Até onde eu sei François Lyotard,
no seu livro A Condição Pós-moderna,
foi o primeiro a usar o conceito de narrativa para se referir a teorias e
discursos interpretativos ou explicativos da realidade. Ele afirmava que
“grandes narrativas”, tais com iluminismo, marxismo e funcionalismo, entre
outros sistemas teóricos explicativos, tinham perdido sua magia no mundo
contemporâneo, mundo que o sociólogo Zygmunt Bauman viria a qualificar de
“líquido”. Se as grandes narrativas se esvaeceram, a expressão “narrativa”
sobreviveu e hoje em dia é aplicada a toda espécie de histórias e falas que
pretendem interpretar ou explicar um determinado aspecto da realidade.
Sendo assim, Lula tem sido e
continua sendo um habilidoso inventor e mercador de narrativas que dão sustento
a seu sucesso político. Seu carisma junto a seus correligionários e às massas
faz com que as narrativas que ele cria se disseminem e sejam aceitas como a
expressão verdadeira e única dos fatos. Sabe-se que Lula vive politicamente da
palavra, um pouco como Freud e a psicanálise “curam” pela palavra!

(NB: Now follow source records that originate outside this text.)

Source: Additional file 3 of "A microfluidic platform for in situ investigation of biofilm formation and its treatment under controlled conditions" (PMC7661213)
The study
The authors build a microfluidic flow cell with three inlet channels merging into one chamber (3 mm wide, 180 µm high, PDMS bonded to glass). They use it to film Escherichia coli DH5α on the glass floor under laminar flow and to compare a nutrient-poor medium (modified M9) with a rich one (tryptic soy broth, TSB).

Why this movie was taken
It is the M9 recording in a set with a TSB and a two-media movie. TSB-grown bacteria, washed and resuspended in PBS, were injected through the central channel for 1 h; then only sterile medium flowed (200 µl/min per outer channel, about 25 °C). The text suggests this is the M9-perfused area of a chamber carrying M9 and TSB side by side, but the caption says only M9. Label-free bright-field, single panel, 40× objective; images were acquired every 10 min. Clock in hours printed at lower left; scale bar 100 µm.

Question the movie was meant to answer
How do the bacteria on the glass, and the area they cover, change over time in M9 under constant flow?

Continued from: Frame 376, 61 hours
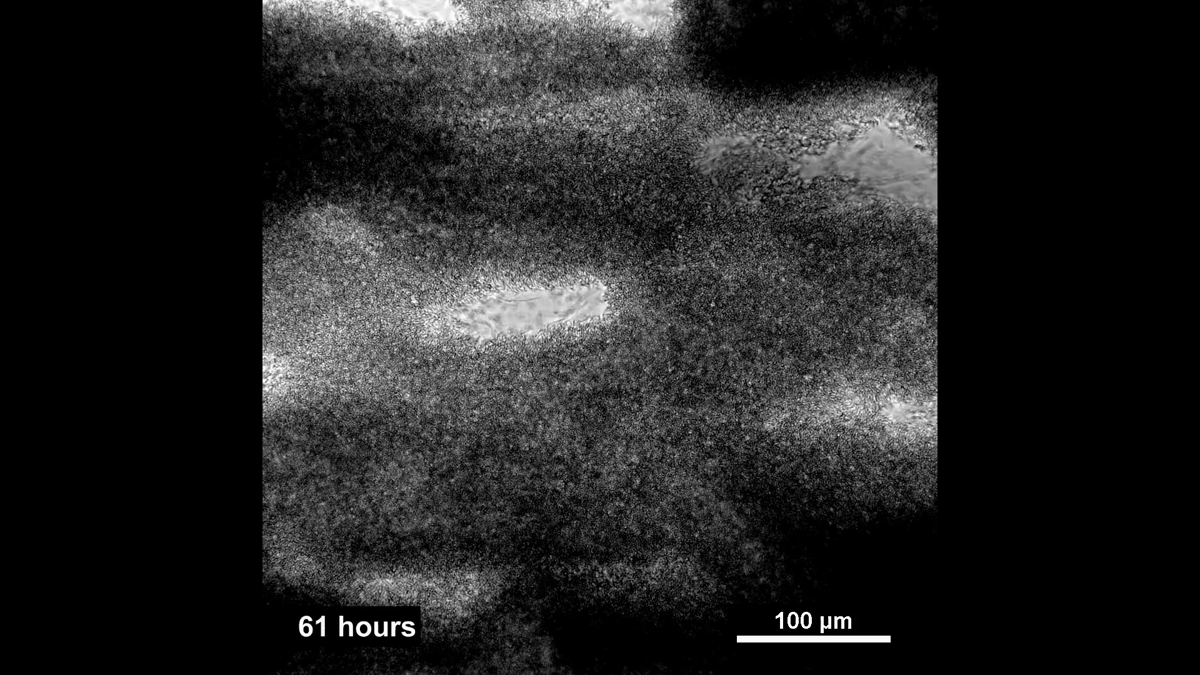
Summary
E. coli DH5α builds this biofilm from a few successful founders, as division and recapture of daughters come to exceed loss to flow. At 0 h, sparse rods and small groups lie mostly along the presumed flow axis. Until about 8 h, limited elongation only slightly exceeds abrupt loss of whole groups, while about two thirds of isolated short rods stay put without growing. From 10-15 h, a minority of groups become microcolonies of short rods. By 23-31 h their downstream sides extend into plumes while upstream edges hardly move, probably because shear carries daughters downstream, and cells settling in bare lanes start new groups. A loose clump hopping about 150 µm in the same direction at 15-18 h supports that flow axis and direction. Colonies join into bands by 39 h and merge over most of the glass by 52 h. Darkening that starts in the oldest heads spreads until 61 h while glass in the central pocket stays bright, so cells are probably stacking into layers as space runs out. Matrix may help hold them, but bright-field does not show it. Shedding continues locally, and only a few pockets remain.

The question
In M9 under constant flow, attached bacteria persist, grow after a delay and nearly cover the glass. Cells lie over about 3.6% of the glass at 0 h, 4.2% at 8 h and 5% at 15 h. Counting crowded patches as filled, colonised area is about 4% at 15 h, 12% at 23 h, a third at 31 h, two thirds at 39 h, nearly 90% at 47 h, 85-95% at 52 h and about 95% or more at 61 h. The movie answers the question clearly for the trend, but only partly for rates and causes. Cover depends on how loose patches are counted, it underestimates biomass once layers stack, and division, recruitment and loss cannot be fully separated. In the companion TSB recording, cell footprint rises about tenfold by 15 h, from 1.3 to 14%, so expansion is much slower here; the two fields started from different densities and cell lengths, so medium may not be the only cause.

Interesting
1. Founders differ sharply: few expand by 15 h, while some rods and filaments remain unchanged beside growing colonies to 39-47 h. About 65% of isolated short rods are unchanged at 15 h, against about 3% in the TSB recording, where many rods also left early. This could reflect dormancy, death, failed adaptation from TSB, or a flow-linked growth arrest like that reported in another E. coli strain at lower shear (PMC11263347). The difference is clear; its cause is unknown. Test with viability dyes, a growth reporter, M9-preadapted inocula, and a range of flow rates.

2. Colonies expand mainly downstream, and the central pocket beside a colony head is still open at 61 h: its flanks close at about 2 µm per hour together, while the head advances only about 5 µm upstream in the last 5 h. Shear may carry daughters away from upstream edges, or local flow may prevent settlement. I am confident of the asymmetry, moderately of shear as its cause. Test by mapping flow with beads, then varying or reversing it while tracking labelled lineages.

3. Early growth often makes long chains or filaments, whereas microcolonies from about 10-15 h contain short rods. In the M9 half of the two-media recording, similar chains appear within about 2 h of its first image. Daughter separation or division may recover as cells adapt to M9, or different lineages may dominate. I am fairly sure of the pattern, unsure of its cause. Test with membrane and FtsZ labels plus lineage tracking.

Na sua mais recente narrativa,
Lula, na tentativa de evitar o julgamento de juízes, pede que eles o deixem ser
“julgado pelo povo nas urnas”. O pleito é ardiloso e levanta questionamentos sobre
as funções dos juízes e dos eleitores na democracia. A resposta pode ser
sintetizada da seguinte forma: o juiz julga e o eleitor vota, o que deixa claro
que julgar e votar são operações mentais e a atos distintos. Ao juiz é pedido o
máximo de discernimento, imparcialidade e impessoalidade ao confrontar
comportamentos de um acusado com leis previamente elaboradas, tais como a
Constituição e os diversos códigos. Deve ele afastar-se o mais possível de suas
opiniões e preferências pessoais para, após um esforço analítico confrontando
agir e leis, proferir uma sentença argumentada e, por isso mesmo, passível de
contra argumentações ou contrapontos; daí existir possibilidades de recursos.
O eleitor, por sua vez, é autônomo
e não dispõe de aparatos instrumentais e sua decisão é soberana e definitiva,
não havendo recursos possíveis, nem possibilidade de retroagir. Certo, é muito
difícil entender como um eleitor vota e quais os reais motivos que o levam a
decidir a favor de um candidato e não de outro. Os fatores a exigir dele
escolha são múltiplos e não raramente contrários: influências e interesses
pessoais, familiares, de classe, partidários, ideologias, percepções do bem
comum, confiança num candidato, preconceitos etc. Coisa certa, o poder
executivo e o legislativo tendem a renovar seus membros sem jamais superar a
fisiologia, o clientelismo e o compadrio. “Ele rouba, mas faz”!
Indaguei 4 senhoras pobres sobre
Lula. As quatro declararam-no “corrupto, igual aos outros”! Perguntei então: em
quem você votaria se a eleição fosse hoje: as quatro responderam “em Lula”. Ao
juiz é pedido um juízo sobre fatos específicos confrontando leis escritas ou
consuetudinárias na maior imparcialidade possível, juízo aliás sujeito a
revisão por outros tribunais. Ao eleitor, é dada autonomia inquestionável.
Vê-se o quanto a narrativa de Lula é astuciosa!
(*) Sociólogo
e professor titular da UFC.
Publicado In: O Povo, Opinião, de 26/3/18. p.27.